El puerto de Maó ha vivido este sábado una de esas jornadas que no pasan desapercibidas. Dos grandes cruceros, el MSC Opera y el Crystal Serenity, han coincidido en la rada mahonesa, ofreciendo una estampa espectacular que ha despertado la curiosidad y admiración tanto de los visitantes como de los residentes que paseaban por el puerto.
La llegada simultánea de ambos buques supone la llegada a la Isla de miles de turistas, ya que entre los dos pueden transportar más de 3.300 pasajeros en una sola escala, sin contar a los más de 1.300 tripulantes que viajan a bordo de ambas embarcaciones.
El de mayor capacidad es el MSC Opera, uno de los barcos clásicos de la flota de MSC Cruceros. Este elegante buque cuenta con 13 cubiertas y puede alojar a cerca de 2.600 pasajeros, además de varios centenares de tripulantes. A bordo ofrece una amplia variedad de servicios, entre ellos restaurantes de alta cocina, un teatro al estilo Broadway, zonas comerciales y espacios dedicados al bienestar y al spa.

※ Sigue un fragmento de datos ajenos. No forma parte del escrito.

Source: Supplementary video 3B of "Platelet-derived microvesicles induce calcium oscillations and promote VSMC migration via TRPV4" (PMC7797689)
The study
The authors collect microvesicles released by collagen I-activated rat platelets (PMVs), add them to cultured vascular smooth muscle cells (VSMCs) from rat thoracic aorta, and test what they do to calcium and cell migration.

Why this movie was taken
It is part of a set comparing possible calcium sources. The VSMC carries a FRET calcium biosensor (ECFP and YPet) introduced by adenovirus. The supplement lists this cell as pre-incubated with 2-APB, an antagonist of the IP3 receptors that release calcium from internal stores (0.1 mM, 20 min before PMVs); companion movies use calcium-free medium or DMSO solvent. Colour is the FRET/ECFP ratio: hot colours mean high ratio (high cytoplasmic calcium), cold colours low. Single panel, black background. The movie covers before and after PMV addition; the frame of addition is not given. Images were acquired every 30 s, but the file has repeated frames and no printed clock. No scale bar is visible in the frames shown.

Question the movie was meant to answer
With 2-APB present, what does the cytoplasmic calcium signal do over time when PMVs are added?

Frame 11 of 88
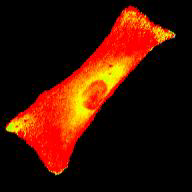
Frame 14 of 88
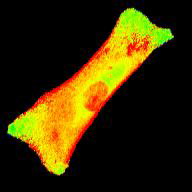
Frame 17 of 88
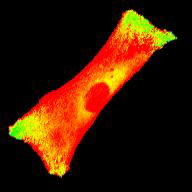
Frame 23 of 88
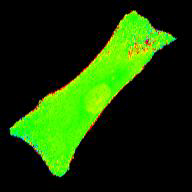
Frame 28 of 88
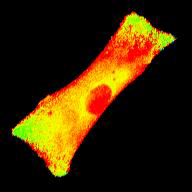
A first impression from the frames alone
With 2-APB listed as present, the cell makes one large, longer calcium rise and then discrete repeated spikes instead of silence or a plateau. Seen: the ratio jumps at frame 11, is nearly saturated at 12, is still high at 14 and is back near rest at 16. It saturates again at 17, then spikes at 22, 28 and later with low troughs between (16, 23, 29). The first rise lasts several frames, while many later ones are close to single-frame, so the first may be a different process. Established: 0.1 mM 2-APB also inhibits store-operated entry, and entry commonly supports sustained plateaus. Inference: the drug may remove the sustained component and expose an oscillator that uses ryanodine receptors or incompletely blocked IP3 receptors, so its effect would be on the pattern and duration of signalling, not on the presence of a response. My notes describe a mostly sustained rise in the DMSO companion, which fits, but that is one cell against one cell, and spontaneous spiking or a fluid-addition response is not excluded.

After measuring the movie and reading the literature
Spiking "2-APB" cell is probably the control
The one muscle cell in this movie does give a large calcium rise and then repeated spikes, but the paper's own figure shows the same cell as the drug-free (DMSO) control, so the spikes cannot be credited to the drug 2-APB.

Two tests that would settle this could not be run: the raw acquisition labels are not public, and the figure could be matched to the movie only by eye. Everything below rests on one cell.

A vascular smooth muscle cell given platelet microvesicles answers with a large rise in cytoplasmic calcium and then keeps spiking. The first reader took this cell to be treated with 2-APB and proposed that the drug had stripped away a sustained component and exposed an oscillator. The spikes are real. The drug story does not hold.

The colour index sits at 0.40 before addition, reaches 0.98 at frame 12 with 93% of the cell saturated, falls to 0.54 at frame 16 and rebounds to 0.89 at frame 17. Eight peaks of at least 0.08 occur between frames 17 and 44. The largest involve nucleus and cytoplasm together; later ones are patchy. The troughs never return to rest: the lowest lies above the highest baseline frame. The sustained part has therefore not been removed. Only 56 images are distinct, frames 57-88 are recycled and frame 10 is a misplaced late image. Sampling at 30 s and a saturated peak prevent any statement about spike width.

The decisive point is identity. All three Figure 3A panels in the DMSO row show this cell, matching frames 2, 11 and 32. The cell in the file listed as DMSO appears in the 2-APB row. Of six files opened, the supplement's list disagrees with the figures in five; for set 4 the main text sides with the figure. The averages in Figure 3B agree with the figure labels. Against this, panel times fit the stated frame interval only loosely, and the figure itself could be wrong.

Other movies give limited help. Among three cells that the figures show with PMVs, normal calcium and no 2-APB, two spike (this one and 4C, which had nifedipine) and one, 2B, decays smoothly. So 2-APB is not needed for spiking, but no second DMSO-only cell was tested. The cell shown as medium control (2A) also jumps and fluctuates, so a response to fluid addition is not excluded here.

Read this way, the movie shows what the paper already reports for control cells. The reversed idea, that 2-APB smooths the response, rests on one cell and a non-significant difference in frequency (0.20 vs 0.27). 2-APB is known to act on store-operated entry too and to reduce calcium rises in airway muscle. What causes the spikes is untested. The useful result is a warning to check these video labels against the figures before reuse.

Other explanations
1. The first reader's idea: the cell had 2-APB, which removed the sustained part and exposed an oscillator. For: the supplement list. Against: Fig 3A, the raised troughs, and a 2-APB average in Fig 3B that is itself a plateau. About 0.03. Ryanodine or store involvement: untested.
2. The cell had 2-APB, and spiking is simply unaffected. This is the paper's own conclusion: frequency 0.200 against 0.273, not significant. It needs Fig 3A to be wrong. About 0.1.
3. Cell-to-cell variation decides spikes or plateau, whatever the drug. Compatible with the best explanation; about 0.6 as the reason why 3B and 3C look different. For: among the 3 PMV cells in normal calcium that the figures show without 2-APB, 2 spike (this one, 4C) and 1 does not (2B). Against: 4C has nifedipine by the figure, and three cells cannot separate variation from treatment.
4. Fluid addition or spontaneous activity. For: the cell shown as DMEM control in Fig 2C (file 2A) jumps from 0.31 to 0.50 at frame 4 and then fluctuates, with more peaks per frame than this cell after scaling to the first rise (0.239 against 0.217). Against: averaged DMEM cells are flat (frequency 0.0105), and baseline here has only a bump at frame 2 and a small one at frame 7. No vehicle addition exists for this cell. About 0.1 as the main cause of the spikes; a partial contribution is not excluded.
5. Pure artefact (display, focus, frame order). Duplicates and a misplaced frame 10 are real, but frames 11-56 are in order and the large spikes involve several regions. About 0.02 for the spikes as a whole.

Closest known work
- PMC7797689 (source, opened), nearest: same cell and same pattern; initial peak and oscillations reported and plotted. Left as new: only the conflict between video list and figures, which is a labelling matter and not biology.
- PMC11048225 (opened, passages read): airway smooth muscle, cytoplasmic calcium FRET sensor, 100 uM 2-APB substantially reduced the PDGF-induced rise. Same drug and dose; different cell and stimulus.
- PMC2268754 (opened, passages read): intestinal smooth muscle, muscarinic stimulus; abrupt upstroke, then a lesser rise or oscillations; 30 uM 2-APB nearly abolished the upstroke. Same two-phase shape; different tissue and trigger.
- PMC7460636 (opened, passages read): 2-APB inhibits store-operated entry at about 50 uM and potentiates it at 5 uM, so it is not selective for IP3 receptors.
- PMC10816018 (review, opened, passages read): TRPV4-linked calcium oscillations are a known class; cites the source paper.
- PMC3723852 (abstract only, not opened): model in which store-operated entry sustains airway smooth muscle oscillations.

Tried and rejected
- Treating all 88 frames as data: rejected, only 56 are distinct and one is misplaced.
- Reading the frame 10 value (0.69) as the start of the rise: rejected, it is a late frame.
- First rise as a separate, longer process: not testable, because of saturation and 30 s sampling.
- Drug comparison of 3B against 3C in either direction: rejected as evidence, with one cell each, conflicting labels and cell-to-cell variation.
- Spike counts across movies on one absolute threshold: colour scales differ. Scaled to the first rise, peaks per frame are 0.217 (main), 0.167 (4C), 0.239 (2A, shown as DMEM control), 0.143 (3A, calcium-free), 0.094 (3C) and 0 (2B). The values for 2A and 3A go against spiking being a clean PMV signature, though scaling magnifies small fluctuations where the first rise is small.

Junto a él ha atracado el Crystal Serenity, considerado uno de los cruceros de ultra lujo más exclusivos del mundo. Tras una profunda remodelación, su capacidad quedó reducida a tan solo 740 pasajeros, atendidos por una tripulación de unas 650 personas, lo que le permite ofrecer uno de los ratios de servicio más elevados del sector. Entre sus singularidades destaca albergar la única sucursal del prestigioso restaurante Nobu en alta mar.